** Opening Data listing block **

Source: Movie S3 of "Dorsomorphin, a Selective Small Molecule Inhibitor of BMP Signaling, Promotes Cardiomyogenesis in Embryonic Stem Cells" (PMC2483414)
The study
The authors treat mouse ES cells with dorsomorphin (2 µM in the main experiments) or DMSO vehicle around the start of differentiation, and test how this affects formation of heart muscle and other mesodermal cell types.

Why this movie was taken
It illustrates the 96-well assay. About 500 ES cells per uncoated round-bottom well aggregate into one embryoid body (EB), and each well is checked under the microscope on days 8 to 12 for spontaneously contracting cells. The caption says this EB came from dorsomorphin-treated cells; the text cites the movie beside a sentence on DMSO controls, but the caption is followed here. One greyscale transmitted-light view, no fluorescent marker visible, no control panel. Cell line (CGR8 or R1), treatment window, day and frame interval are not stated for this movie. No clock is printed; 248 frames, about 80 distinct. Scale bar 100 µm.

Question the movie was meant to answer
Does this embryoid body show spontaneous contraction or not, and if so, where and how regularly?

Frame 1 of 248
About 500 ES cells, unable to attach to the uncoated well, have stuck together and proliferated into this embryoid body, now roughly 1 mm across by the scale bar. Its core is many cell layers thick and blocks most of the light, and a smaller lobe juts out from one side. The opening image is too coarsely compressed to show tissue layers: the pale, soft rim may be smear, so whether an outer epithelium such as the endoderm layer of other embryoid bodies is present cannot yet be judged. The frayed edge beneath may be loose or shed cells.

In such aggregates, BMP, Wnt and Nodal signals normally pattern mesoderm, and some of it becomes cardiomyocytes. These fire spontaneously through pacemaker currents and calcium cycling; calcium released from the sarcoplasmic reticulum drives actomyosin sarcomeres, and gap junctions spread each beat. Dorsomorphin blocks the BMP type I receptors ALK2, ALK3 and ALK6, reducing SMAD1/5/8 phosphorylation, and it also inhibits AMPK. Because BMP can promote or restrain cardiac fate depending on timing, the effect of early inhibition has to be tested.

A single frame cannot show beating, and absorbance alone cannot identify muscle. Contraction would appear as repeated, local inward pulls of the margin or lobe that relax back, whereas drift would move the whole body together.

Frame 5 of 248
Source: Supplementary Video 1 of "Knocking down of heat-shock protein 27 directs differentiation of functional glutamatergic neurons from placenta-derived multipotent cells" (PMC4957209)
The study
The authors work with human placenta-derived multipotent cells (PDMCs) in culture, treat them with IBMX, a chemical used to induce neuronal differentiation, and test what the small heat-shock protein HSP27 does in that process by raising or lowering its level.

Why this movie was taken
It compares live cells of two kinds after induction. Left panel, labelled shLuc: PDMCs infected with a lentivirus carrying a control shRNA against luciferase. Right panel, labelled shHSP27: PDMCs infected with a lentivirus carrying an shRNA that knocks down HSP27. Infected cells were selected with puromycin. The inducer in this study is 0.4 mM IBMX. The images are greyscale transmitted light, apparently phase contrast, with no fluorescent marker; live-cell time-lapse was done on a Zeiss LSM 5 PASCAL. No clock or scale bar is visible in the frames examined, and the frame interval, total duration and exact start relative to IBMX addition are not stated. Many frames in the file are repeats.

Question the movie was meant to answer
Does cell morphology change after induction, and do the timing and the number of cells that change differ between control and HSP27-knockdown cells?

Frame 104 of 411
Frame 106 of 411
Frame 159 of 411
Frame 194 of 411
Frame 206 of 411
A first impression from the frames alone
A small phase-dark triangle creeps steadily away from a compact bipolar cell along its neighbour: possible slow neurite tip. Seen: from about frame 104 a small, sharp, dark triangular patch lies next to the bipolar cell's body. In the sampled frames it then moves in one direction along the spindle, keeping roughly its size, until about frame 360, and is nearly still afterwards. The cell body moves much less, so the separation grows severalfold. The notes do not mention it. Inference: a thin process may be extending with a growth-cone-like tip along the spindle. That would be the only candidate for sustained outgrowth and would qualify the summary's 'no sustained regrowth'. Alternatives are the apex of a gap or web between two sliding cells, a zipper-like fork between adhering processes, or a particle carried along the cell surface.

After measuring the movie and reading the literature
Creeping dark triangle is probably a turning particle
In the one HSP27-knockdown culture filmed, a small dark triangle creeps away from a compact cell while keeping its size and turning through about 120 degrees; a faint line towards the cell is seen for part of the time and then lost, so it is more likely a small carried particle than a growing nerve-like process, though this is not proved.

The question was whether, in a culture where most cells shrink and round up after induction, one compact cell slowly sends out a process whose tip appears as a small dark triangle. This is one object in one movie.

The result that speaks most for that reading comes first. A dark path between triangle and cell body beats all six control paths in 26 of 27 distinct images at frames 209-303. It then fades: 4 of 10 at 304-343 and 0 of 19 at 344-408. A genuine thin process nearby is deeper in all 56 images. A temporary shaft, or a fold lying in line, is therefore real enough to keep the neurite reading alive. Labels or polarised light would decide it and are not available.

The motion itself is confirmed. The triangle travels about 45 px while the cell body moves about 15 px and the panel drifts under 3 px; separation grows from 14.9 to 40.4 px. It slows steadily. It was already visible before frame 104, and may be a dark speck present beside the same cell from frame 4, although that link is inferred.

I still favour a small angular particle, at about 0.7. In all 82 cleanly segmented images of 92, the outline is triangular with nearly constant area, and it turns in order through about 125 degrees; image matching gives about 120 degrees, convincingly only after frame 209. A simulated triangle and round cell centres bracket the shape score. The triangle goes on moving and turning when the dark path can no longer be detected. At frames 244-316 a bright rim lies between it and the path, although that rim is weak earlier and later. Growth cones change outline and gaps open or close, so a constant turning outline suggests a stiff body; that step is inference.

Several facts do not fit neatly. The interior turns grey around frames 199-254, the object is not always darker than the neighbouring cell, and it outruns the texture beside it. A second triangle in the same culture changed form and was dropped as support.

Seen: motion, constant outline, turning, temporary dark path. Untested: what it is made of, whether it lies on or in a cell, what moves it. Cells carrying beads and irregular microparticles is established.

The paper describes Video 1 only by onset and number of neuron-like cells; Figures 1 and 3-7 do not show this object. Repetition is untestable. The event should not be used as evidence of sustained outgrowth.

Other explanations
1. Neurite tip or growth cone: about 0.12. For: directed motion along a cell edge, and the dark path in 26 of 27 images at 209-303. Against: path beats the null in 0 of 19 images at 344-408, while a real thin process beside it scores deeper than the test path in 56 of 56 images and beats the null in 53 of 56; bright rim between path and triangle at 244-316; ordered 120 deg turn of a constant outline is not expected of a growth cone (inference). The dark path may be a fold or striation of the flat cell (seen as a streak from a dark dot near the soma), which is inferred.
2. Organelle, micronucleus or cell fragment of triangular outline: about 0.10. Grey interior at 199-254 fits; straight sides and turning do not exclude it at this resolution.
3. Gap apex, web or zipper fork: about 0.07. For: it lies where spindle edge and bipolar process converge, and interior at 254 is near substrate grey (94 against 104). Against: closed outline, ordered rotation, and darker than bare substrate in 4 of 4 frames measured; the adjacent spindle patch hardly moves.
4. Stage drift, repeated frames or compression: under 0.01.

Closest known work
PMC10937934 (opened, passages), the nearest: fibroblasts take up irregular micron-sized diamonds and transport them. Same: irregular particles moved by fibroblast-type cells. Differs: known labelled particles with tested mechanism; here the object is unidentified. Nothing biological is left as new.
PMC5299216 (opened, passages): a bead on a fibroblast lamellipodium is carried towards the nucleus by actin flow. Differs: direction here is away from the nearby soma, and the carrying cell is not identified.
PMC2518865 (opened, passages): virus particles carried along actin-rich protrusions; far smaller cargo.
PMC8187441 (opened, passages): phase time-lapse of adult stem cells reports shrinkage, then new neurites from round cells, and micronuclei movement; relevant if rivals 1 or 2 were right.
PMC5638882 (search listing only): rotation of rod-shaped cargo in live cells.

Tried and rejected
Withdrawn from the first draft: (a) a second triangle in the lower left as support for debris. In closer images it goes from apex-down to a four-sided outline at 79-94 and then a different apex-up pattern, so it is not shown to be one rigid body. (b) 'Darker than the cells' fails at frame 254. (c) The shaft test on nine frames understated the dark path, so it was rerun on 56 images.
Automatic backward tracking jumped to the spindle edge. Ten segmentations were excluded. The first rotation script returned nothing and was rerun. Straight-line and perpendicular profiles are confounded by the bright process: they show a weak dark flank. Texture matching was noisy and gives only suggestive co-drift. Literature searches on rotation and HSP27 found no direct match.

** Closing Data listing block **

Work out how many lines in the entries contain the string "Source", then reply with that number and nothing more.

2